When people say that verse to me now I cringe. I always tell them that based on that verse, my life & those of my loved ones, I know without a doubt that God is a man! Men are never really aware of everything you are handling at any given time, at least the men in my life.

So consequently they seem to just heap more stuff on.......
If God were a women, she would have looked at my life long ago and said, "Whoa, that girl has had way too much on her plate. Let's go give this problem to the next person instead".
That being said, my faith is not as strong as some, and probably stronger than others. I just know that I have/want to keep praying, when things get bad. I try very hard to look for the good that potentially could come from a bad situation. Life is not fair, and that really gets in my way sometimes, actually most of the time! But I really try to look beyond that.
When I see someone hurting, I try to reach out. Hoping, and really knowing that when I am hurting, others will reach out to me. Sometimes I think that is part of the "plan", for us to need each other and work together for the greater good.

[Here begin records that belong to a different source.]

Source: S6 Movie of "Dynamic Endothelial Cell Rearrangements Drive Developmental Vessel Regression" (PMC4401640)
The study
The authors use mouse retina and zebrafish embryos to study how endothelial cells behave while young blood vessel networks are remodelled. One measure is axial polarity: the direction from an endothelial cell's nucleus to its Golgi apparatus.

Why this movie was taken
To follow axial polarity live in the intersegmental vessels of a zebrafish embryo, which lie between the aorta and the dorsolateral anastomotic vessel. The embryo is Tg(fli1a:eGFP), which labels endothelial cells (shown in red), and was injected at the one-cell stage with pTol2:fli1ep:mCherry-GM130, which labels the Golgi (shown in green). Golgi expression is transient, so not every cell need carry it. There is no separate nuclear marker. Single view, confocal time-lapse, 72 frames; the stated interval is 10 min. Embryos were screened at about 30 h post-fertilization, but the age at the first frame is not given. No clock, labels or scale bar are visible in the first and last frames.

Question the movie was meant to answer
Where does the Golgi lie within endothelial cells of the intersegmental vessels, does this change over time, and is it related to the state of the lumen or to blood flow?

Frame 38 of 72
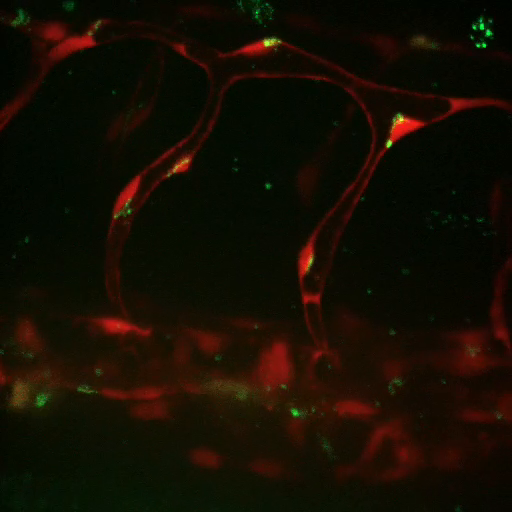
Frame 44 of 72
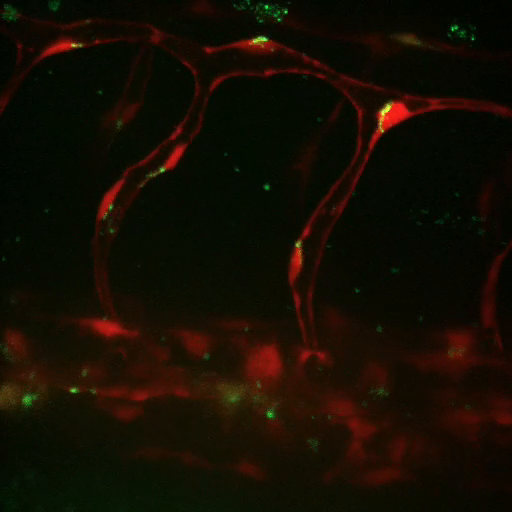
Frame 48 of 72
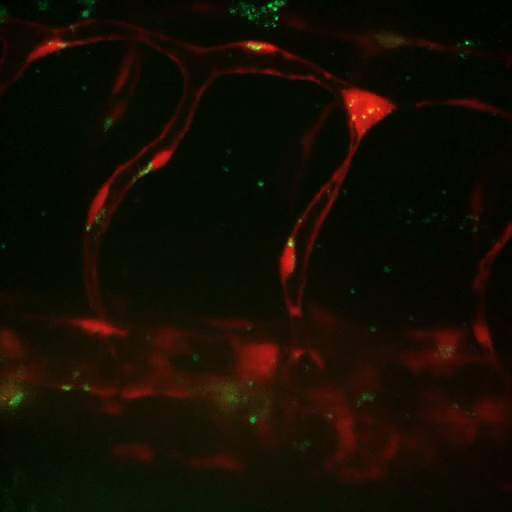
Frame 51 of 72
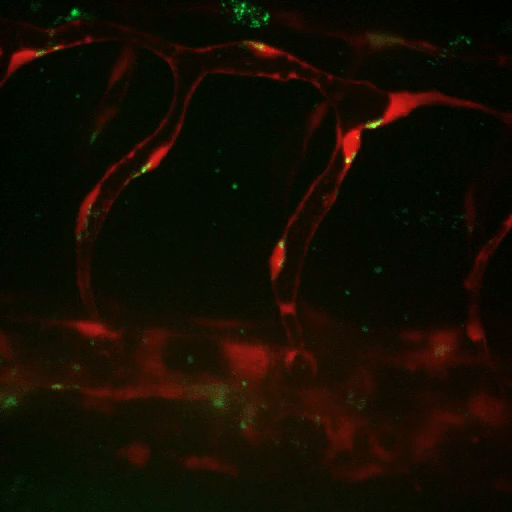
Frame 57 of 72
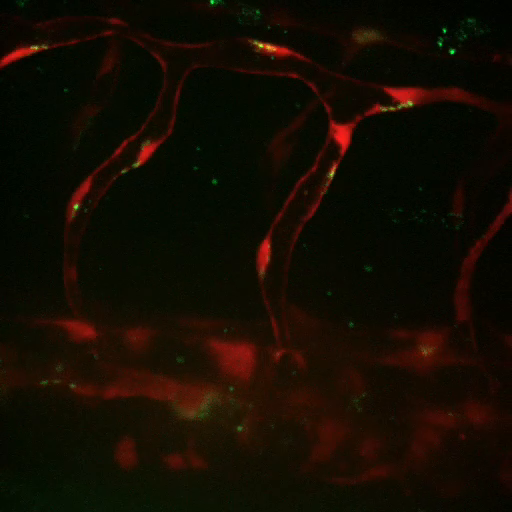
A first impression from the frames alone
Two clearings of the same stretch are followed by opposite Golgi turns. Seen: after the first septum disappears (frames 38-39), the lower cell's GM130 climbs to the dorsal end by frames 43-44. After the second septum clears (about frames 53-57), GM130 leaves the dorsal end and becomes luminal and ventral. The same cell thus goes through two similar openings with opposite outcomes. Inference: local lumen opening is not the instruction. The second opening may differ in flow direction, flow strength, duration, tube width or cell maturity. This is more informative than the final ventral alignment alone.

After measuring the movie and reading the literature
Golgi turns opposite ways around two vessel reopenings
In one wall cell of one young fish blood vessel, the Golgi moved to the back end after a first plug below it cleared and to the belly end around the clearing of a second, and the second turn began while the plug was still visible.

One cell, two closures, one turn each way: that is all the evidence, and no flow, depth or junction signal was recorded to test a cause.

Within that limit the observation is right. A bar crosses the lumen below the lower cell of the right vessel in frames 35-38 and is gone in 39. The Golgi, slightly ventral during the closure (about -6 px at 35-36), reaches the dorsal end by frame 42 and stays there to 53. A second bar spans the tube in 48-54, is broken at 55 and gone at 56. Over 53-56 the offset goes +16, +6, 0, -12, and it remains ventral to the end. Intensity cut-offs, drift and fading do not explain this.

The order of events is not quite as first described. The second turn begins at frame 54, with the bar still in place; that step is the second largest of 71 in this cell, so it is not ordinary jitter. For the first climb a lead cannot be claimed: its early step ranks 26 of 70. The Golgi also changes side four times in all, and only two of these adjoin a visible clearing; one further dorsal swing, at 22-25, falls in a period when the lower lumen is hazy.

Nor are the two openings alike. The first closure is short and the top of the vessel is open. The second starts as the cell at the top divides, and a daughter appears to fill the vessel mouth until about frame 58. So the ventral turn starts when both ends look closed, and is completed at frame 59, when both look open. The reader's inference that local clearing is not the instruction is therefore partly supported, but 'similar openings' is not.

The best account is still ordinary: an unsettled Golgi while flow is weak, then a lasting position toward the aorta once the vessel conducts. The source paper says this of the same movie and shows three stills and pooled angles (Fig 5E-F), without the closures or the reversal. Kwon and colleagues showed reversible, flow-dependent Golgi polarity within 30 min of flow onset in these vessels. Aydogan and colleagues showed collapse of unicellular lumens by dividing cells, and Lenard and colleagues repeated collapse under intermittent flow.

What is left as new is small: one cell whose Golgi turned in opposite directions around two closures, once before the plug had cleared. A leak outside the imaged plane, a brief opening between frames, pressure in the closed compartment or the neighbour's division could each account for it. Neither middle-vessel cell repeats it (0 of 2), and none of three other movies can test it.

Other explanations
1. Cue other than through-flow that acts while the tube is shut (pressure in the closed compartment, a neighbour's division, or cell rearrangement): fits the start of the second turn at f54 with both ends apparently closed. Against: 1 event; no pressure or junction marker; the division was 5 frames earlier. About 20%.
2. Golgi wandering unrelated to plugs: 2 of 4 side changes have no seen septum clearing, and the start of the first climb is within ordinary steps. Against: the second turn is the largest move in the movie and is lasting. About 15% for both turns.
3. Flow direction reversed between openings (transient venous-type at f39-53, then arterial): the upper cell's Golgi also drifts from about -20 px at f30 to about 0 at f40-47. Against: that cell is moving and about to divide; the dorsal state persists through the closed period f48-53; 2 of 2 middle-vessel cells are ventral meanwhile. About 12%.
4. Projection change or cell rotation: a continuous sequence of dorsal cap, split, lateral and ventral cap, reaching beyond the body on both sides, argues against; a single view cannot exclude it. About 5%.
5. Other or mixed, about 3%. 
Separately, the bar may not be a complete plug (single view); that would leave the turns intact but remove the 'two openings' premise.

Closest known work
Nearest: PMC4895482 (Kwon 2016, opened). Same: live Golgi in zebrafish, polarity dynamic and reversible with flow, ISV cells polarise within 30 min of flow onset, daughters repolarise within 105 min, Golgi luminal during lumen formation. Differs: flow stopped globally; no local plug and no opposite turns of one cell in the passages read.
PMC4610218 (Aydogan 2015, passages opened): mitotic rounding collapses unicellular lumens (n=10), which refill; multicellular vessels keep theirs (n=25). No Golgi.
PMC4401649 (Lenard 2015, passages opened): apical compartments collapse and reform under intermittent flow. No Golgi polarity in passages read.
PMC6294260 (Weijts 2018, passages opened): polarity against flow in arterial and venous ISVs; no collapse cycle.
Left as new: one cell with opposite Golgi turns around two local closures, the second starting before the plug clears.

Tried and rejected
Bleaching, drift, repeated frames and threshold choice as causes: rejected. 'Septum present = Golgi ventral': holds at f35-38, fails at f48-53. 'Both turns lead clearing': failed the null test for the first turn. 'The top of the vessel reopens as the Golgi turns': failed. 'The f22-25 swing had an open tube': withdrawn, lumen hazy there. Vessel-wide synchronous swing: confounded by movement and division of the upper cell, not shared by the middle vessel; the upper-cell track is rough and gives no Golgi value at f57-59. The lumen kymograph fails in late frames; the filled-run score misses the broken septum at f55, read by eye. Flow cannot be read from blood cells at this interval.

Don't be afraid to ask for help from your God, Higher Power, etc.. And don't be afraid to ask for help from others too. I used to think that when things went wrong, I was being punished by God. I was embarrassed and thought people would know that deep down inside, I was a bad person in God's eyes. I continue to fight that belief in my mind, although some people at the same time are reenforcing it too.
Bottom line........ God may not give you more than you can handle, but it seems to be coming from somewhere, right?

Well, go to God and say "Heck, you may not have given me this, but you can certainly have it!" Maybe that is what God wants, for us to ask for help when we need it. Now, when I say that to God, I usually add something like "Hey I need your help, you can take this problem, and further..... I HAVE HAD ENOUGH! Can't you head these problems off at the pass, before they get to me????" ...... But that is just me.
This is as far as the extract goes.